§ **RECORDS FOR THIS EXERCISE**
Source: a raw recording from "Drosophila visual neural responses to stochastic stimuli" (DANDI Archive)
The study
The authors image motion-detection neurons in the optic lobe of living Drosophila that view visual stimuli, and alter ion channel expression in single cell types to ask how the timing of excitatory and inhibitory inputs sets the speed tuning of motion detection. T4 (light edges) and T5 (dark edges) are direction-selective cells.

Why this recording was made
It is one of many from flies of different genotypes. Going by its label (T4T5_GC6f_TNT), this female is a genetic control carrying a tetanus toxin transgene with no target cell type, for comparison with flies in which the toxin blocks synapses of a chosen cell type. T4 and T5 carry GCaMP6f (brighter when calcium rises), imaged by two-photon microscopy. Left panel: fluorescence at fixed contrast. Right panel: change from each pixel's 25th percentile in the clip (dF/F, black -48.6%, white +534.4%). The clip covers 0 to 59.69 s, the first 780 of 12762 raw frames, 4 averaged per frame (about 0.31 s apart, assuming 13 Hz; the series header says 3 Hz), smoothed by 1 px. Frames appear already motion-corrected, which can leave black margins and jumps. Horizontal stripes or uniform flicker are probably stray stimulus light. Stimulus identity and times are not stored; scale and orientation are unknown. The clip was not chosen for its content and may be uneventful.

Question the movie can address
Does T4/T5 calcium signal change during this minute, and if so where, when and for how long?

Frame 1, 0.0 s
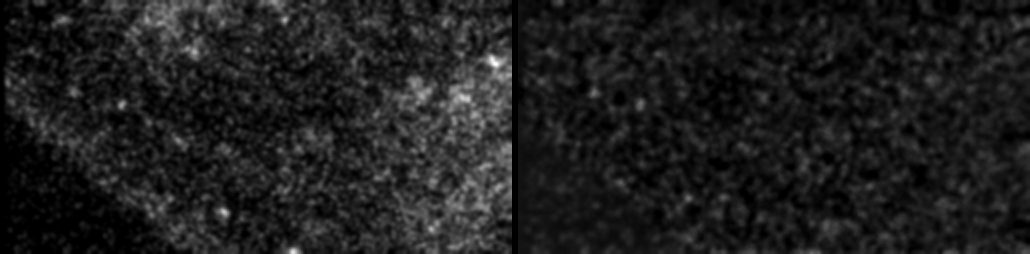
T4 and T5 neurons compute the direction of visual motion for each small patch of the fly's view. From other work, T4 dendrites in the medulla and T5 dendrites in the lobula combine excitatory and inhibitory inputs arriving with different delays from neighbouring points in space. When an edge moves the preferred way, the cell depolarises, calcium enters through voltage-gated channels, and its axon releases transmitter in one of four direction-specific lobula plate layers. The study asks how input timing sets the speed these cells prefer. This control fly carries the toxin transgene without a target cell type, so its synapses should work normally.

GCaMP6f reports calcium in the T4/T5 processes, which form a dim, fine-grained neuropil that ends at an oblique border against an unlabelled corner. The brighter flank and a few bright puncta could reflect denser arbors, more indicator or higher resting calcium; baseline brightness cannot separate these. This is probably lobula plate, but the frame does not prove it.

The cells appear to be near their resting calcium level: dF/F is low and speckled throughout, and the close-up shows only scattered, weak spots at the scale of photon noise. No group of processes stands out as responding, though weak activity could be hidden.

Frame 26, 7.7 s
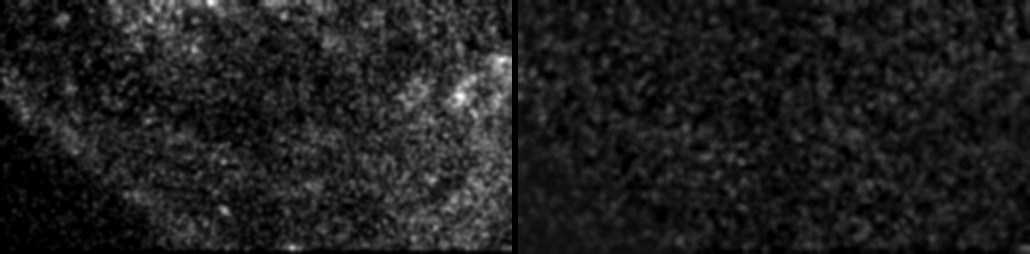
T4/T5 processes make one brief, local response in the first two seconds and then rest. By 0.3 s a small patch of neuropil beside the brighter flank has risen, and by 0.9 s a second patch nearer the flank joins it, each climbing to roughly 200% dF/F with fluorescence rising too. A weaker lift spreads through the surrounding tissue and along part of the oblique border. The patches fall from 1.2 s, and by 1.8 to 2.2 s dF/F is close to uniform speckle, where it stays through 7.7 s.

Patches larger than the surrounding grain fit a few neighbouring terminals depolarising, admitting calcium, then clearing it within about a second, which GCaMP6f is fast enough to follow. Because T4/T5 are retinotopic, a local feature in the fly's view could drive such a subset, but with no stimulus record this is a guess. The unlabelled corner does not brighten with the patches, and the flank keeps its alignment, so stray light or tissue shift is unlikely to explain them.

The bright puncta on the flank persist with little dF/F, so they probably reflect dense or indicator-rich arbors rather than ongoing responses.

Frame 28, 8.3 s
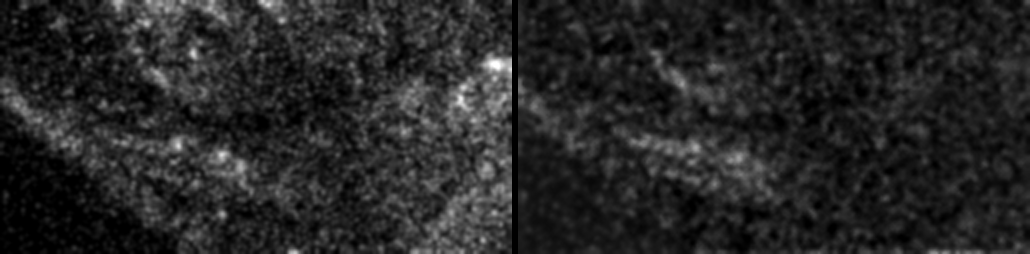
A large group of T4/T5 processes has begun a clear calcium response, far more extensive than the brief patches near 0.9 s and in a different part of the neuropil. At 7.7 s they were at rest. By 8.0 s a faint rise had appeared inward of the oblique border, and by 8.3 s it had sharpened into an elongated band, with a shorter strip deeper in the neuropil and a weaker rise along the border itself. Fluorescence and dF/F rose together, while the bright flank and its puncta barely changed.

Many neighbouring processes are probably depolarising together and admitting calcium through voltage-gated channels, as when an edge or pattern moves across their part of the view. Separate strips with quiet neuropil between them would fit terminals in different lobula plate layers, but layer identity and stimulus remain guesses. Stable puncta argue against tissue shift as the main cause, and the oblique, local shape argues against stray light. The signal was still climbing at 8.3 s, so its peak and duration are unknown.

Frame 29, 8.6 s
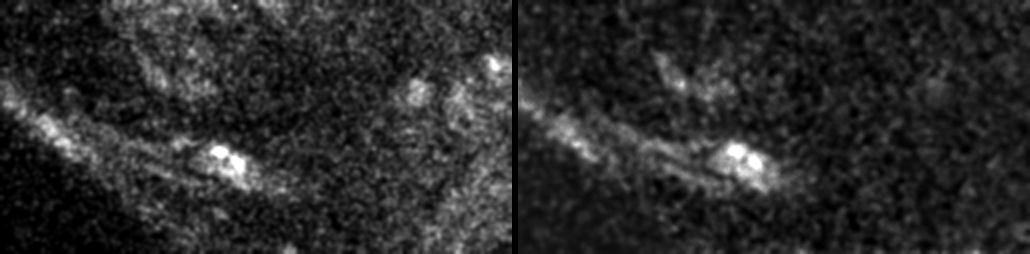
The T4/T5 response has become stronger and much less even, with calcium climbing most steeply at one end of the band inward of the border. Two adjacent spots there were only modestly raised at 8.3 s. They now approach the top of the dF/F scale, within a broader active patch, while a third spot farther back along the band has weakened. The border strip also brightened, and the deeper strip spread to neighbouring processes.

The hot patch probably holds a few terminals or branches that are strongly depolarised, with calcium entering faster than pumps can remove it. Since T4/T5 are retinotopic, drive may be shifting to cells viewing a neighbouring point, but cells with stronger tuning or denser indicator could look the same. The rest of the band resolves into thin, parallel active strands, which fits aligned neurites or layers.

Near the bright flank, one small spot brightened with only a faint dF/F rise, so a response there is uncertain.

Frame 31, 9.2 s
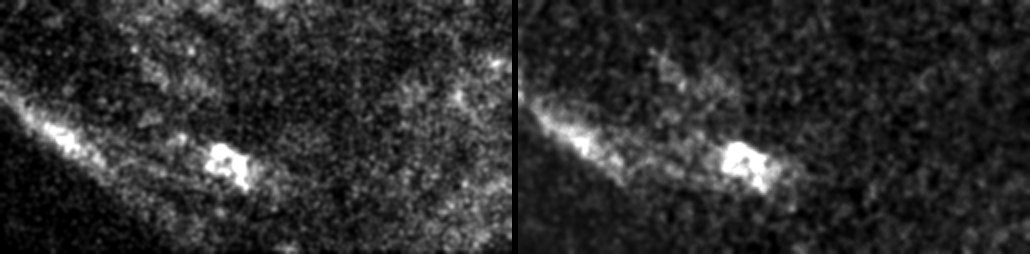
The T4/T5 response is being redistributed: calcium keeps climbing in processes along the oblique border while it falls in the strands leading to the hot patch. The border strip strengthens and lengthens steadily from 8.6 to 9.2 s, in both fluorescence and dF/F, and its core now nears the top of the dF/F scale. The hot patch widened by 8.9 s and then held its place; it saturates the display, so any further rise is hidden. The deeper strip had weakened by 9.2 s.

Falling strands suggest those processes lost excitatory drive and are clearing calcium, while border terminals still receive it. A feature moving across the retinotopic map could do this, as could layers tuned to different directions; these frames cannot separate them. Tissue shift is unlikely to explain the border rise, because the hot patch stayed put.

The spot near the flank had faded by 8.9 s, so it was probably noise or slight movement.

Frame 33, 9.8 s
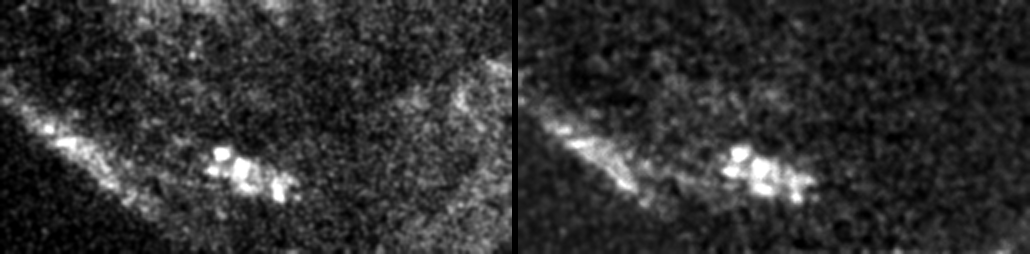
T4/T5 activity is now travelling along the tissue: new processes are recruited ahead while those active earlier begin to clear calcium. Beyond the hot patch's far end, a small branched group that was barely raised at 9.2 s appears at 9.5 s and strengthens by 9.8 s. Meanwhile the older patch breaks into separate bright spots as the calcium signal between them falls. The border strip changes in the same direction: its earlier core dims after 9.5 s while its leading end extends along the border. The deeper strip has nearly returned to baseline.

This parallel advance favours a feature moving across the retinotopic map, exciting neighbouring columns in turn, over layers simply switching on at different times, though the stimulus remains unknown. The remaining spots are probably single terminals or small clusters with slower clearance or later drive. Several stay in place, so sideways tissue drift cannot explain the advance; a slight focus change could still alter some detail.

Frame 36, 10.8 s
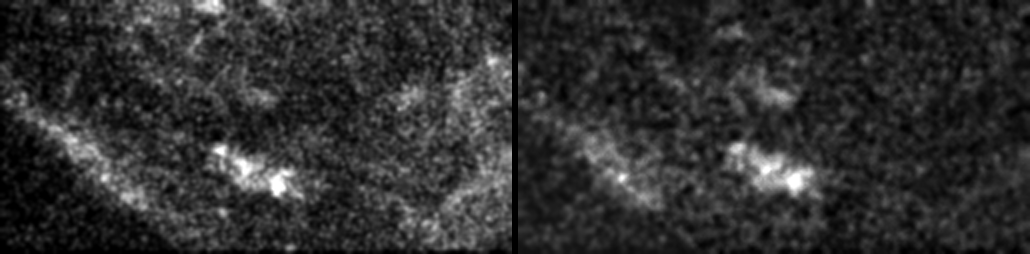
The T4/T5 response has passed its peak in most processes, while calcium stays high at the leading end. In the hot patch, the trailing spots hold through 10.2 s, then fade by 10.8 s, leaving the far-end group brightest. The border strip weakens after 10.2 s, its earlier core most, and its remaining activity lies farther along in the same direction.

This supports excitation passing across neighbouring retinotopic columns, with calcium pumped out behind it. GCaMP6f usually decays within about a second, so trailing spots that stayed bright for nearly two seconds probably kept receiving input, as from a slow or wide feature; strong calcium loading could also prolong them.

Deeper in the neuropil, a small group visible faintly from 10.2 s becomes a compact, modest rise by 10.8 s, so the deeper activity had not simply ended. It may be another layer responding late or weakly. A lone bright dot at 10.2 s lasted one frame and is probably noise.

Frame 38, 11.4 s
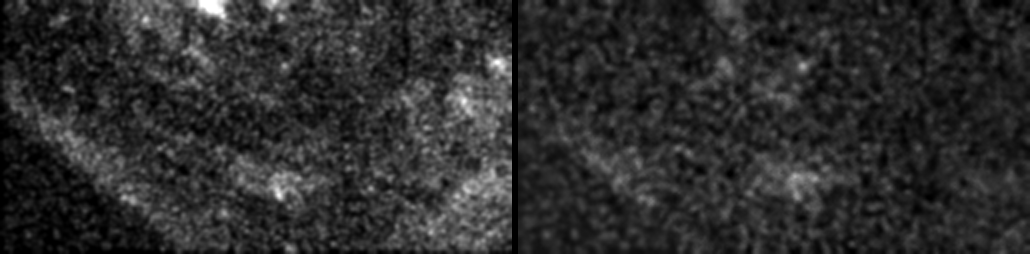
T4/T5 processes are now clearing calcium in all three responding zones, about three seconds after the response began. The hot patch falls first: its trailing spot is gone by 11.1 s, and by 11.4 s only a weak glow remains at the leading end. Along the border, the earlier core has already dropped by 10.8 s, while the leading part and the compact deeper group largely hold through 11.1 s and then sink by 11.4 s.

Excitatory drive to these processes has probably stopped, letting pumps and exchangers outpace entry; a fall within a few tenths of a second fits GCaMP6f decay. The trailing-to-leading order of the fall matches the order of the rise, as expected if a feature has passed across the retinotopic map.

As these zones fade, a bright structure at the field's edge, opposite the border, starts to rise. It climbs from 10.5 s and by 11.4 s is up by about 100% in both fluorescence and dF/F. The flank keeps its position, so a shift in the imaged plane is less likely than calcium rising in processes that lie partly outside the field, reached late by the same drive. Being cut off by the edge, it cannot be identified.

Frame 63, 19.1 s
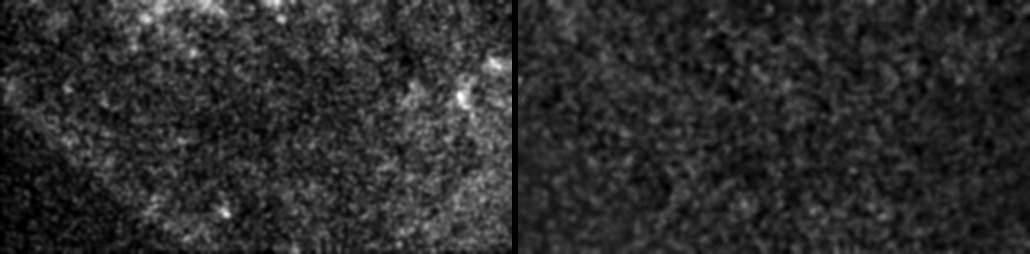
T4/T5 processes return to rest only after a weak second rise. The hot patch is near its low point at 12.0 s, then recovers, first at its far end at 12.3 s and then farther back along the band from 12.6 to 14.2 s, with faint matching lifts on the border strip near 13 s and in the deeper strip near 14 s. By 15.4 s these have gone. The response therefore lasted about six and a half seconds, strong for just over three.

A signal that falls and rises again is not simple slow clearance, so the processes probably received a second, weaker drive. Its order along the band, from far end back, is the reverse of the earlier sweep, as if motion had returned the other way; the rise is small, so this is tentative.

The bright structure at the field's edge stays high through 14 s and fades by about 16 s. A brief weak flicker in the compact deeper group at 16.9 s is the only later candidate.

The unlabelled corner has roughly doubled in brightness since 8 s and stays high, lifting dF/F across the tissue. That is probably stray light from a brighter stimulus display. The cells' silence under it fits neurons driven by change and motion rather than by steady brightness.

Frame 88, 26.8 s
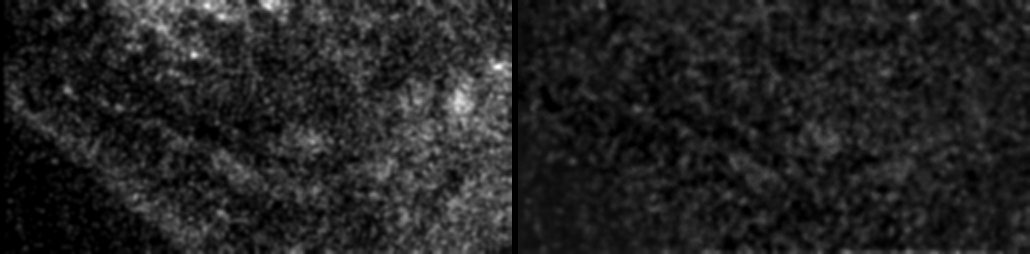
T4/T5 processes make a series of weak, brief calcium rises that move from place to place. From 21.2 to 22.8 s dF/F lifts in upper neuropil well inside the border. At 23.1 to 23.7 s a patch farther along in the same neuropil takes over, up by roughly 100%, with a fainter rise in the inward band; both have faded by 24.3 s. At 25.8 to 26.5 s the tissue next to the bright flank brightens where it did at 0.9 s, and a small patch between it and the band starts to rise at 26.8 s.

The shift along the upper neuropil fits a feature crossing neighbouring retinotopic columns. Return to the same site beside the flank about 25 s after the first response points to a repeating visual drive rather than chance or a focus shift, and the flank itself keeps its alignment.

The unlabelled corner darkens steadily from about 22 to 26 s, probably because the stimulus display is dimming. These weak rises therefore coincide with falling light, while the strong episode began as light rose. T4 responds to brightness increments and T5 to decrements (PMC5582866), so dark edges weakly driving T5 is a reasonable guess, though both cell types carry the indicator here.

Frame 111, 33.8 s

§ **WHAT IS NEEDED**
Take every line from the data that includes the word "study".

§ **REPLY TO THE TASK**
The study
T4 and T5 neurons compute the direction of visual motion for each small patch of the fly's view. From other work, T4 dendrites in the medulla and T5 dendrites in the lobula combine excitatory and inhibitory inputs arriving with different delays from neighbouring points in space. When an edge moves the preferred way, the cell depolarises, calcium enters through voltage-gated channels, and its axon releases transmitter in one of four direction-specific lobula plate layers. The study asks how input timing sets the speed these cells prefer. This control fly carries the toxin transgene without a target cell type, so its synapses should work normally.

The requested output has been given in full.